816.51/9–144
The Ambassador in El Salvador (Thurston) to the Secretary of State
[Received September 5.]
Sir: I have the honor to review at this time recent developments concerning the prospective renewal of service on El Salvador’s external debt, as they are known to the Embassy from conversations with Mr. V. Manuel Valdés, who has just returned from Washington. [Page 1128] The Embassy has received from Mr. Valdés a draft copy of the Offer which the Salvadoran Government will soon make to American and British bondholder. It is understood that the Department also has this document.3
Mr. Valdés has presented the Offer to the Minister of Finance, and he hopes that it will be submitted to the National Legislative Assembly, which convenes today in special session, as soon as possible. According to Mr. Valdés, the attorneys in Washington employed by the Salvadoran Government expressed the opinion that the Offer in its final form should be submitted to the Salvadoran legislature for approval in advance of its public announcement. It is expected that the National Legislative Assembly will be in session for the next ten days and that this matter will be given consideration during that time.

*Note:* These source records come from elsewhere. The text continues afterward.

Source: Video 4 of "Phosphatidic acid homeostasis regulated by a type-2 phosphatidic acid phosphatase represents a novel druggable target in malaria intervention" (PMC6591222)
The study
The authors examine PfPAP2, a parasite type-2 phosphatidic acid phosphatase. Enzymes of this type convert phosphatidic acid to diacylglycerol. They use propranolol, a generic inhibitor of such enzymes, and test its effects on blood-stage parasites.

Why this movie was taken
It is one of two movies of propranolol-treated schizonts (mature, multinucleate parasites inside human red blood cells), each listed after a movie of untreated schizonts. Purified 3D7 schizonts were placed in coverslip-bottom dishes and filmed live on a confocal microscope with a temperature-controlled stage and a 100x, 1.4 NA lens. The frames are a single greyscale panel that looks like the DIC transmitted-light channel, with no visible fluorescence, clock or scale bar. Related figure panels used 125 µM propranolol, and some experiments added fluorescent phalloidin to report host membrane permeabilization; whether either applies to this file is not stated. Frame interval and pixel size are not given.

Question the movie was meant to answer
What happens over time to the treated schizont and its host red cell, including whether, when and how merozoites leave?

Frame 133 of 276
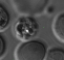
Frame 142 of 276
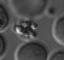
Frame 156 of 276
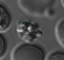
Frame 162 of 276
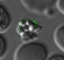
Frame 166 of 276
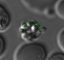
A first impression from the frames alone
Host opening and merozoite release are split into two abrupt events about 80 frames apart. Seen: the host rim fades and merozoites become sharp at frames 132-134, but they remain inside a rounded, moving envelope until frames 211-213, when they spread within a few frames. Established: vacuole rupture, host permeabilization and skeleton cleavage are separable steps, and membranes normally scatter merozoites fast at rupture. Inference: the drug, or this cell's own defect, may allow permeabilization while stalling skeleton breakdown or membrane curling. That differs from a simple block of egress. The frame interval is unknown and this is one cell.

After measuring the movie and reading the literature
Host cell opens, then merozoites escape 80 frames later
In one filmed drug-treated cell, the infected red cell abruptly opens and about 80 frames (roughly 80 seconds) later releases its parasites; the paper's own figure already shows this same cell, and without an untreated cell that releases parasites there is no evidence that the drug caused a delay.

A malaria schizont leaves its red cell in steps: the vacuole around the merozoites ruptures, the host membrane becomes leaky, and the host skeleton and membrane then give way. Does this propranolol-treated cell pause abnormally between leakage and release? The test that would decide it, the same gap in untreated cells under the same imaging, could not be run: the one untreated movie opened shows no egress in 16 sampled frames, and the others were unavailable. Everything below concerns one cell.

Both events are real. At frame 132 merozoites become visible inside a still-refractile host; by 133-134 the rim is gone. Internal texture roughly doubles by 133, while motion elsewhere is unchanged, arguing against a splice or focus jump. The second event runs from rim deformation at 206-209 to dispersal at 212-213. The gap is 81 frames.

The interval is not idle. Green label is detected at the host rim from about 150-156, climbs to 200-208 and vanishes by 213. The outline is tight and lobed, not a smooth ball. Dispersal is incomplete: a clump remains to the end.

The paper's Fig. 4a shows this same cell, transposed, with fluorescent phalloidin and times (checks against 18, matched by eye). Frames 132 and 213 match the 0 and 85 s panels, so a frame is about one second. The clock is only approximate: '0 s' and '32 s' match consecutive frames, across which background motion is that of one frame, not thirty-two, and '77 s' and '85 s' are also consecutive.

Published times point both ways. Untreated parasites average 369 s or 446 s from vacuole rupture to release, so 80 s is no stall by that measure. It is in fact several-fold shorter, so I cannot call this cell typical either; event 1 may not be the moment of vacuole rupture. Calcium-entry imaging puts poration only 1-11 s before egress, and by that measure 80 s is long. The look of event 1, sudden loss of contrast with mobile merozoites, fits vacuole rupture with coincident poration, although label is detected some 20 frames later here, perhaps because of display thresholding.

I therefore favour ordinary two-step egress at about 65%. A drug stall, a drug acceleration, an effect of phalloidin and a defect of this cell each remain untested at under 10%. Agents that separate poration from rupture are already known, heparin among them. The authors state that egress follows permeabilization and print this sequence; in the passages I read, they do not discuss the interval. What is seen is ordinary and already displayed; the proposed cause is not supported.

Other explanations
1. Propranolol/PA rise stalls skeleton breakdown or curling (first reader). FOR: poration-to-egress of seconds in calcium-entry imaging. AGAINST: minutes in vacuole-marker imaging; paper reports about two-fold more egress on treatment. Untested, 1 cell. About 8%.
2. Propranolol instead shortens the vacuole-rupture-to-release step. FOR: about 80 s against means of 369-446 s. AGAINST: different landmarks (DIC against vacuole fluorescence), laboratory and inducer; 1 cell. About 7%.
3. Phalloidin (stated 100 uM) stabilises host actin and prolongs the stage. FOR: rim labelled for about 55 frames before it breaks. AGAINST: no phalloidin-free comparison; inference only. About 8%.
4. Defect of this one cell (as in SERA5 or LCAT loss). FOR: clump persists to frame 276. AGAINST: the clump follows rupture and does not explain the gap. About 7%.
5. Splice, duplicates, focus, or a badly wrong clock. FOR: figure labels are non-linear. AGAINST: no duplicates, normal background motion across event 1. About 5%.

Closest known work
Nearest opened: PMC6591222 (source) itself: same cell, same order in Fig. 4a. Left as new: only the frame count of the gap (81) and the label ramp, in 1 cell.
Nearest outside: PMC5500368 (opened, passages; SERA5): phalloidin entry coincides with vacuole rupture, seen in DIC as loss of contrast and mobile merozoites, before host rupture. Same two steps; differs: genetic knockout, E64 in that assay, no propranolol.
PMC11731718 (opened, passages; PP1): natural vacuole rupture to release 369 +/- 27 s. Same interval in kind; fluorescent landmarks.
PMC13183284 (opened, passages): 446 +/- 25 s, n = 74, at 30 s imaging. Same in kind.
PMC3564835 (opened, passages): calcium-entry poration 0.98-10.63 s before egress; evidence the other way.
PMC10325081 (opened, passages; LCAT): loss delays the steps and leaves clumps.
PMC5612957 (opened, passages; heparin): porated, phalloidin-positive but unruptured clusters, so uncoupling by an agent is already known.
PMC4608996 (opened, passages; MSP1-spectrin): impaired MSP1 processing delays egress.
PMC5380091 and PMC6368063: requested, not in the open collection, not read.

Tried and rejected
Splice or frozen frames: no duplicates; background motion normal across event 1. Uniform clock from figure labels: rejected as non-linear; only the end-to-end span (85 s/81 frames) and 73-75 s (frames 209-211) agree at about 1 s per frame. Texture-thresholded area: contaminated by neighbours, no clean step at event 2. Control comparison: no egress in 16 sampled untreated frames. MOESM3/MOESM4 not available. Figure pixels could not be read by script, so panel-to-frame matching is by eye. No tool calls remain for a further test.

Following approval of the Offer by the National Legislative Assembly, it is understood that the Government will issue a letter of appointment naming the Central Reserve Bank of El Salvador as its fiscal agent (on a non-profit basis) to handle service on the debt, and that the Bank in turn will appoint the National City Bank of New York as its representative in the United States for the same purpose. All preliminary arrangements have been made concerning these appointments. By the end of September or in early October it is expected that a public announcement of the Offer will be made, after its approval by the Securities Exchange Commission. It is said that the Offer has already been approved by the New York Stock Exchange, on which the Salvadoran bonds will henceforth be listed.

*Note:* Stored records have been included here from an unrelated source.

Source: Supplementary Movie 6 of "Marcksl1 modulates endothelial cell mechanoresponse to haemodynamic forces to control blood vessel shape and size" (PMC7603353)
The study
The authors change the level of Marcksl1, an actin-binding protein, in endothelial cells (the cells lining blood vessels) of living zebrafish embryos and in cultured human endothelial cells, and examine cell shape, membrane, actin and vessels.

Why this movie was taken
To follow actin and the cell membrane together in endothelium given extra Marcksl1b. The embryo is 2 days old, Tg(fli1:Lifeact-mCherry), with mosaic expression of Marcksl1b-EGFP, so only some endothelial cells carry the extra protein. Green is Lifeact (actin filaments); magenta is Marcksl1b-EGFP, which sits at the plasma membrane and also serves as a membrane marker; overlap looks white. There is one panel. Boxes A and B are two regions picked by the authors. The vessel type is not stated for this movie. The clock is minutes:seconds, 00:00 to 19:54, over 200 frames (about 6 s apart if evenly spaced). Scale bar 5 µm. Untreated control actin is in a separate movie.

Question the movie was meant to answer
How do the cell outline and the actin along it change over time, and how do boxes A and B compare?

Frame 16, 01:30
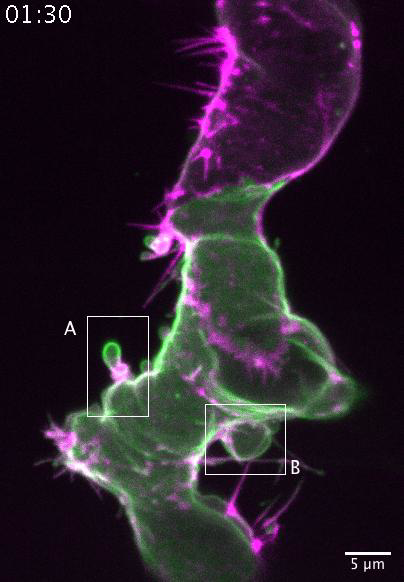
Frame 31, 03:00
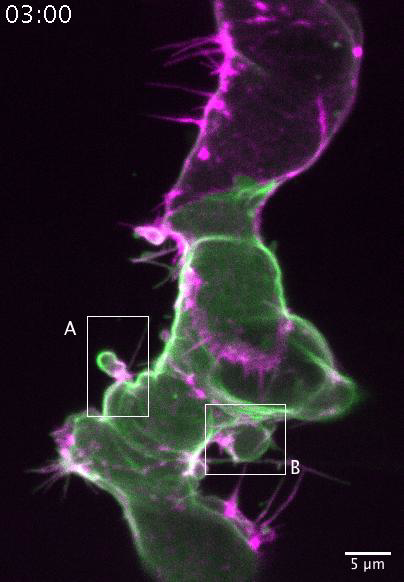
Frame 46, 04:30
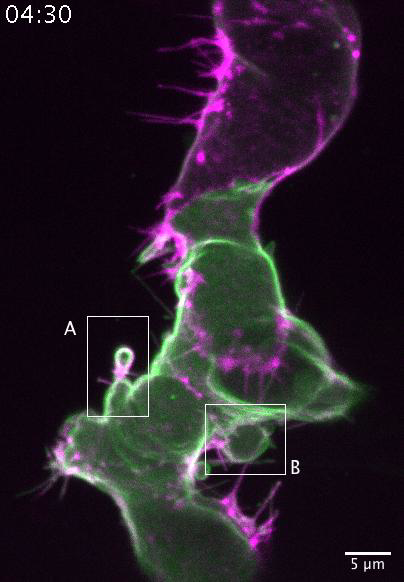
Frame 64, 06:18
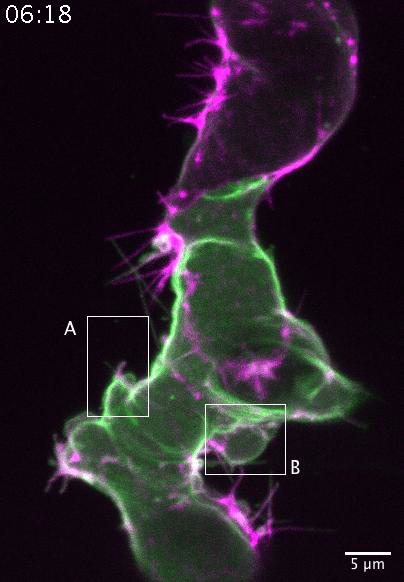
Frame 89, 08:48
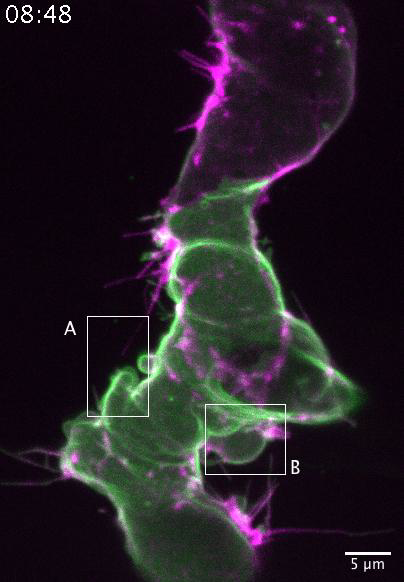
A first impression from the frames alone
Lifeact lines new blebs first and Marcksl1b follows, with a delay that differs between blebs. Seen: new rings at 01:30, 03:24, 07:54, 10:12 and 12:30 are Lifeact-rich and Marcksl1b-poor. Several later carry strong Marcksl1b (04:30, 08:30, 10:48, 13:00), often before most of their narrowing. The neck bleb at 13:36-14:42 keeps a Marcksl1b-poor free edge for about a minute. Established: expanding blebs in many cells begin with little cortical actin and rebuild it later. Inference: a membrane-binding protein that lags behind actin suggests slow entry through the base or recruitment by a maturing cortex. Soluble Lifeact in a small bleb, or a different cell of origin, could also contribute. If Marcksl1b is the membrane marker, its low signal makes early membrane hard to see.

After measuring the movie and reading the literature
Movie colours are swapped; actin follows membrane
New bulges on the vessel wall do turn green first and magenta later, but the movie's colours are the reverse of its legend, so it shows membrane bulging first and actin following, as the paper's Figure 6 reports.

The first reader saw blebs on a Marcksl1b-expressing zebrafish vessel begin as green rings and gain magenta later. Following the legend (green actin, magenta Marcksl1b), it inferred that actin lines a bleb before the membrane protein arrives.

The colour sequence is real. All 8 expansions that I could measure were magenta-poor at the tip: five in box A and three on the neck. Two more show it by eye. In one neck bleb magenta peaks 24-36 s after green, and the bleb collapses. In box A only the last of five expansions is fully overtaken by magenta, and that bleb shrinks; in the others the tip pushes out again. The newborn neck bleb at 594-606 s is nearly equal in both colours, so the order is not visible at every birth. Channel offset, saturation and bleaching do not explain the pattern.

The protein names are wrong way round. Figure 6a,b of the source paper shows these same two blebs with Lifeact alone in grey. Set beside the movie's channels, all 10 Lifeact panels are the movie's magenta channel. The published Lifeact curve follows the magenta rim (r 0.82), not the green (0.17); for the whole bleb the gap is smaller, 0.90 against 0.65. The upper cell, nearly magenta-only, fits a cell with pan-endothelial Lifeact and no mosaic Marcksl1b; in Figures 4a and 5d and Supplementary Figure 8 such neighbours are the Lifeact colour. The only evidence for the first reading is the legend. How the swap arose is inference.

With colours corrected, the biology is what the paper states and plots. Membrane carrying Marcksl1b balloons with little actin; actin gathers at the base, spreads around the dome, and the bleb shrinks; where actin fails to close, the bleb persists. Movies 4 and 7 fit by eye, and the wildtype control shows no such blebs in the frames viewed. A review opened here gives the same order as general.

So the interpretation that Marcksl1b lags actin is not supported; the data show the opposite. What recruits actin and why the delay varies are untested. What remains is a correction for anyone reusing Movie 6, not a finding.

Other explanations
1. First reader's reading (actin first, Marcksl1b recruited late): about 1%. For: the legend. Against: 10 of 10 Lifeact panels, the text, Movie 4.

2. Soluble Lifeact filling a small bleb: about 1%. Against: the early signal is a rim, and it is the Marcksl1b channel.

3. Fig. 6 mislabelled and the movie right: about 2%. Against: the nearly magenta-only upper cell; Figs 4a, 5d and Supp. Fig. 8 agree with Fig. 6; early blebs poor in actin are established.

4. Different cells of origin: possible for some neck blebs, under 5% as the cause of the order. Box A repeats it 5 times on one stalk.

5. Bleaching, offset or saturation: under 1%.

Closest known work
PMC7603353 (source; opened): same blebs, same times, same order once colours are corrected. It does not plot the Marcksl1b channel.

PMC3989058 (bleb review, 2013; opened): a growing bleb 'initially appears devoid of filamentous actin', then a cortex assembles and can drive retraction. Same order; migrating cells rather than vessel wall.

PMC7817837 and PMC4632591 (abstracts only): cortex reassembly in retracting blebs, experiment and model.

PMC2064666: tried, not in the open collection.

Left as new: no biology; only the observation that this movie's colours contradict its legend.

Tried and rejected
- Box A region in checks clipped the dome; its traces and correlations (rim 0.71 against 0.26, whole 0.80 against 0.74) are replaced by a check.
- Fixed regions for the two small blebs (A2, A3) were contaminated by wall and box line: A2 magenta fell while the eye sees it arrive, and A3 was flat. Both stay by-eye only.
- Whole-region means including the vessel wall did not separate the channels.
- First box B crop was misplaced, redone. A smoothed peak in box B did not isolate the spot at frame 1 (124 against 131); not used.
- Bleaching, channel offset, saturation and repeated frames checked and rejected.

Mr. Valdés states that the Salvadoran Government has already begun the amortization of its bonds, within the terms of the new Offer, and that a total of very close to $225,000 has been expended since May, 1944 for their retirement.
It is further understood that the Salvadoran Government has transferred sufficient funds to the Central Reserve Bank to meet the interest payments due on July 1, 1944, and most of the funds needed to pay the January 1, 1945, coupons. The Central Reserve Bank in turn has transmitted these funds to the National City Bank of New York and to the Bank of London and South America, Ltd., in London. As the Department is aware, the Foreign Bondholders’ Protective Council of New York, the National City Bank and the Salvadoran representatives then in Washington agreed that it would be most difficult and perhaps illegal to make the July 1, 1944, interest payment at that time, and that it would be preferable not to disrupt negotiations leading to the new Offer in order to make the payment.
The transmission of funds to New York and London for payment of the July 1, 1944, interest coupons was made pursuant to Legislative [Page 1129] Decree No. 69 of June 19, 1944, published in the Diario Oficial on June 27 and transmitted to the Department by despatch No. 1768 dated June 28, 1944.4 In its despatch the Embassy stated that “This action is of little importance other than as an administrative arrangement”, believing that the Decree simply authorized the Salvadoran Treasury to transfer funds to the Central Reserve Bank in an amount sufficient to meet subsequent interest payments. It is now clear, however, that the Salvadoran Government intended by this Decree to renew service immediately as an indication of good faith. The National City Bank, for its part, is said to have stated that this Decree would appear to permit payment of the July 1, 1944, interest coupons only within the terms of the Offer, and that service could not therefore be resumed until the Offer was definitely made.
According to Mr. Valdés’ figures, the Salvadoran Government will make payments during 1944 totalling at least $1,076,863.19, of which $800,000 constitutes the regular Service and Sinking Fund under the Offer (including the $225,000 already spent for amortization) and the remaining $276,863.19 represents payments which will be made to bondholders who did not agree to the 1933 and 1936 readjustments and to holders of scrip.
It is said that the Manufacturer’s Trust Company of New York still holds close to $127,000 of Salvadoran funds entrusted to it as Fiscal Agent under the previous arrangements, and that the release of this money may be dependent upon legal action.